(Supplied data):
━━━━
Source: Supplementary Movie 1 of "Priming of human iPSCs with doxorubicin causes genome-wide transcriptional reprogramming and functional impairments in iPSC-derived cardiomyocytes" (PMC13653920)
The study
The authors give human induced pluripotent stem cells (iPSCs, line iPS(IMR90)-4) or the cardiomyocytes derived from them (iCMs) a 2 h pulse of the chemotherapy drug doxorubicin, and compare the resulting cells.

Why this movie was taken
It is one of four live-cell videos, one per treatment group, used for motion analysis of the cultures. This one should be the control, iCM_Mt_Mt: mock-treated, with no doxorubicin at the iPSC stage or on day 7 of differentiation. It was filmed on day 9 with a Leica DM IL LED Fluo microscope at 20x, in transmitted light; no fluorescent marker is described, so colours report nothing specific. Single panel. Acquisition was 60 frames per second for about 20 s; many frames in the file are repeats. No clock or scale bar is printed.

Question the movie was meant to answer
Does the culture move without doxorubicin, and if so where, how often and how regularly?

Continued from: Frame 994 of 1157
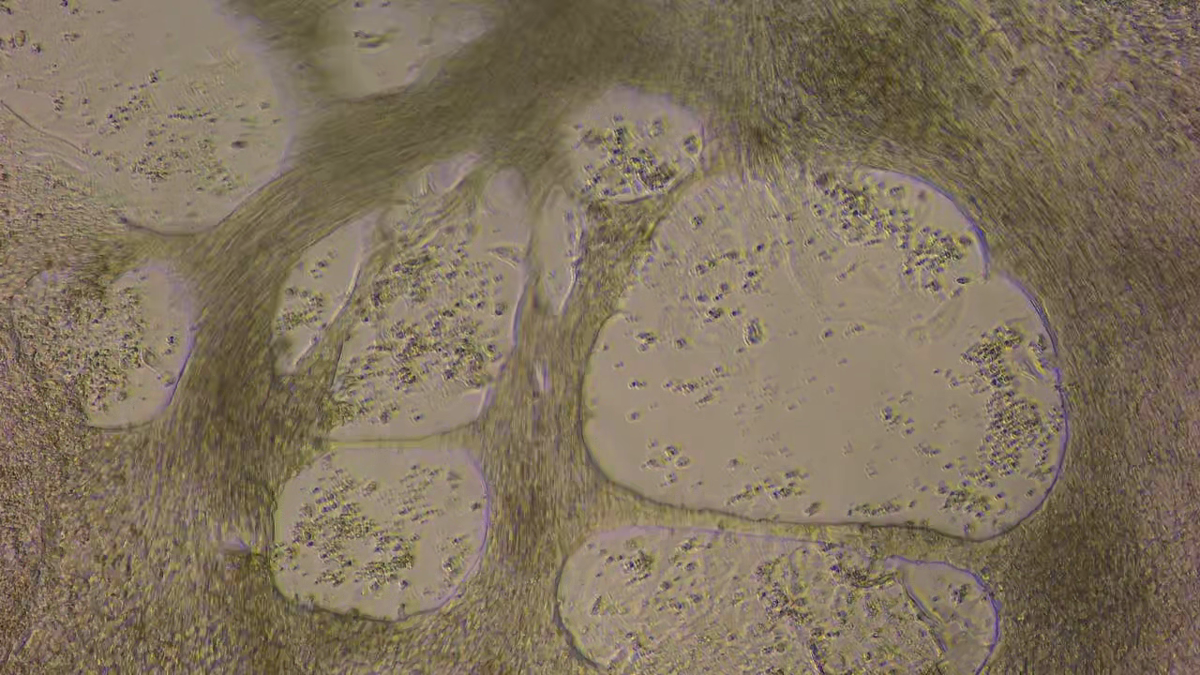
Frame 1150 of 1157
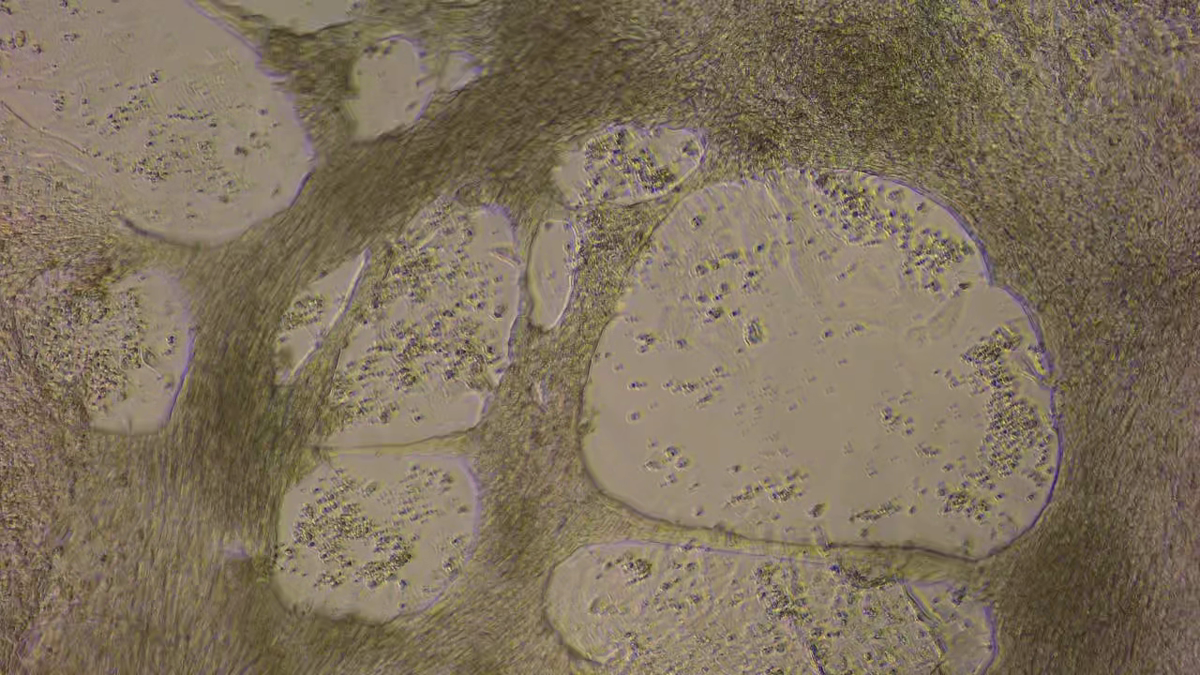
The cardiomyocyte network is close to peak contraction in another beat. The upper band has just swung down over the neighbouring openings, flattening the one beside the largest opening, and the strand below the largest opening has shifted outward. Grain is returning in the upper band and the tissue at the top right, while the left bridges and the lower-left sheet still streak on their way down, so the lower left reaches its extreme last. That keeps the order seen at the start of each beat.

Before this beat every region turned crisp in its raised position. The right-hand sheet and the lower tissue were then almost still, while the upper band went on creeping upward until the next lift. The lower tissue therefore does rest between beats, which supports reading the lift and fast downswing as contraction. Calcium release can develop force quickly, whereas slower calcium clearance probably limits the return.

Three more beats have followed the lift at frame 994, averaging about 0.77 s, or 78 per minute by file time. This presumed control beats repeatedly across the field to the end, with no loss of stroke and no visible tearing or weakening.

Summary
This sheet of iPSC-derived cardiomyocytes behaves as a mechanically linked, spontaneously beating network. From other heart cultures, pacemaker-like cells probably trigger action potentials that spread through gap junctions, and calcium then drives actomyosin shortening. None of these signals was imaged.

Over about 19 s the tissue repeats one loop. The whole field lifts (frames 3 and 238), and the upper band swings down within about 0.1-0.2 s (frames 10 and 1150). It stays low briefly, then returns over roughly 0.4 s, still creeping up when other regions are nearly still (frames 34 and 802). I read the lift and downswing as contraction and the return as relaxation. At the low extreme the lower-left and lower-right sheets are about 5-6% smaller in area than at rest, which supports that reading.

The tissue makes 26 beats, averaging about 0.75 s, or near 80 per minute by file time. Stroke size at the end is within a few per cent of that at the start in the large moving regions, and bridges and openings stay intact, so neither fatigue nor tearing is evident.

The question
The movie clearly shows that this culture beats. Movement reaches the sheets, bridges and strands across the field and is largest in the upper band (compare frames 1, 34, 238 and 1150). Local shrinkage makes the lower sheets, and less certainly part of the band, likely sites of active shortening; the top-right tissue is stretched by about 3% at the same moment. Other regions may be pulled.

The beat is very regular. File intervals range from about 0.6 to 0.85 s, but the file holds images unevenly and appears to skip six. Counted in distinct images, successive beats vary by only about 1-2%, the largest departure being about 4%, with no pause or missed beat. This assumes that the camera took images evenly, and the absolute rate still depends on the file's clock. With only about six images per beat, finer irregularities cannot be judged. The control identity is inferred, and one movie cannot show what doxorubicin changes.

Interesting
1. Each beat starts in the tissue at the top, including the upper band, reaches the right-hand sheet, bridges and strand about 0.05-0.08 s later, and the lower-left sheet last, about 0.1 s after the band (frames 43, 412, 994 and 1150). I am fairly sure of the order. Action potentials cross other iPSC-cardiomyocyte monolayers at about 9-11 cm/s [PMC7844414], so they would need only about 0.01 s for a field probably a millimetre wide or less. Unless conduction is unusually slow at day 9, mechanical pull or uneven coupling from excitation to contraction is the likelier cause; in other sheets, contraction order need not follow excitation order [PMC7511828]. Voltage or calcium imaging, with and without a myosin inhibitor such as blebbistatin, would separate these.

2. At frame 1150 the largest opening's lower margin moves outward while its right margin moves inward. With the lower sheets shrinking and the top-right tissue stretching, stronger muscle may be stretching weaker or non-muscle tissue. The uneven strain is measurable, but its cellular basis is a guess. Strain maps matched to troponin and fibroblast staining could test it.

3. The upper band slides over fixed bodies on the dish, so it is probably weakly anchored. Smooth, rounded margins suggest that tension also shaped the openings, though none formed here. I am moderately confident about the anchorage and less so about the origin. Vinculin staining, laser cutting and filming from earlier days would help.
━━━━
Nothing beyond the lines from the start of the entries through the line with "Why this movie was taken" should appear. Repeat those lines exactly, both ends included.

(Answer below):
Source: Supplementary Movie 1 of "Priming of human iPSCs with doxorubicin causes genome-wide transcriptional reprogramming and functional impairments in iPSC-derived cardiomyocytes" (PMC13653920)
The study
The authors give human induced pluripotent stem cells (iPSCs, line iPS(IMR90)-4) or the cardiomyocytes derived from them (iCMs) a 2 h pulse of the chemotherapy drug doxorubicin, and compare the resulting cells.

Why this movie was taken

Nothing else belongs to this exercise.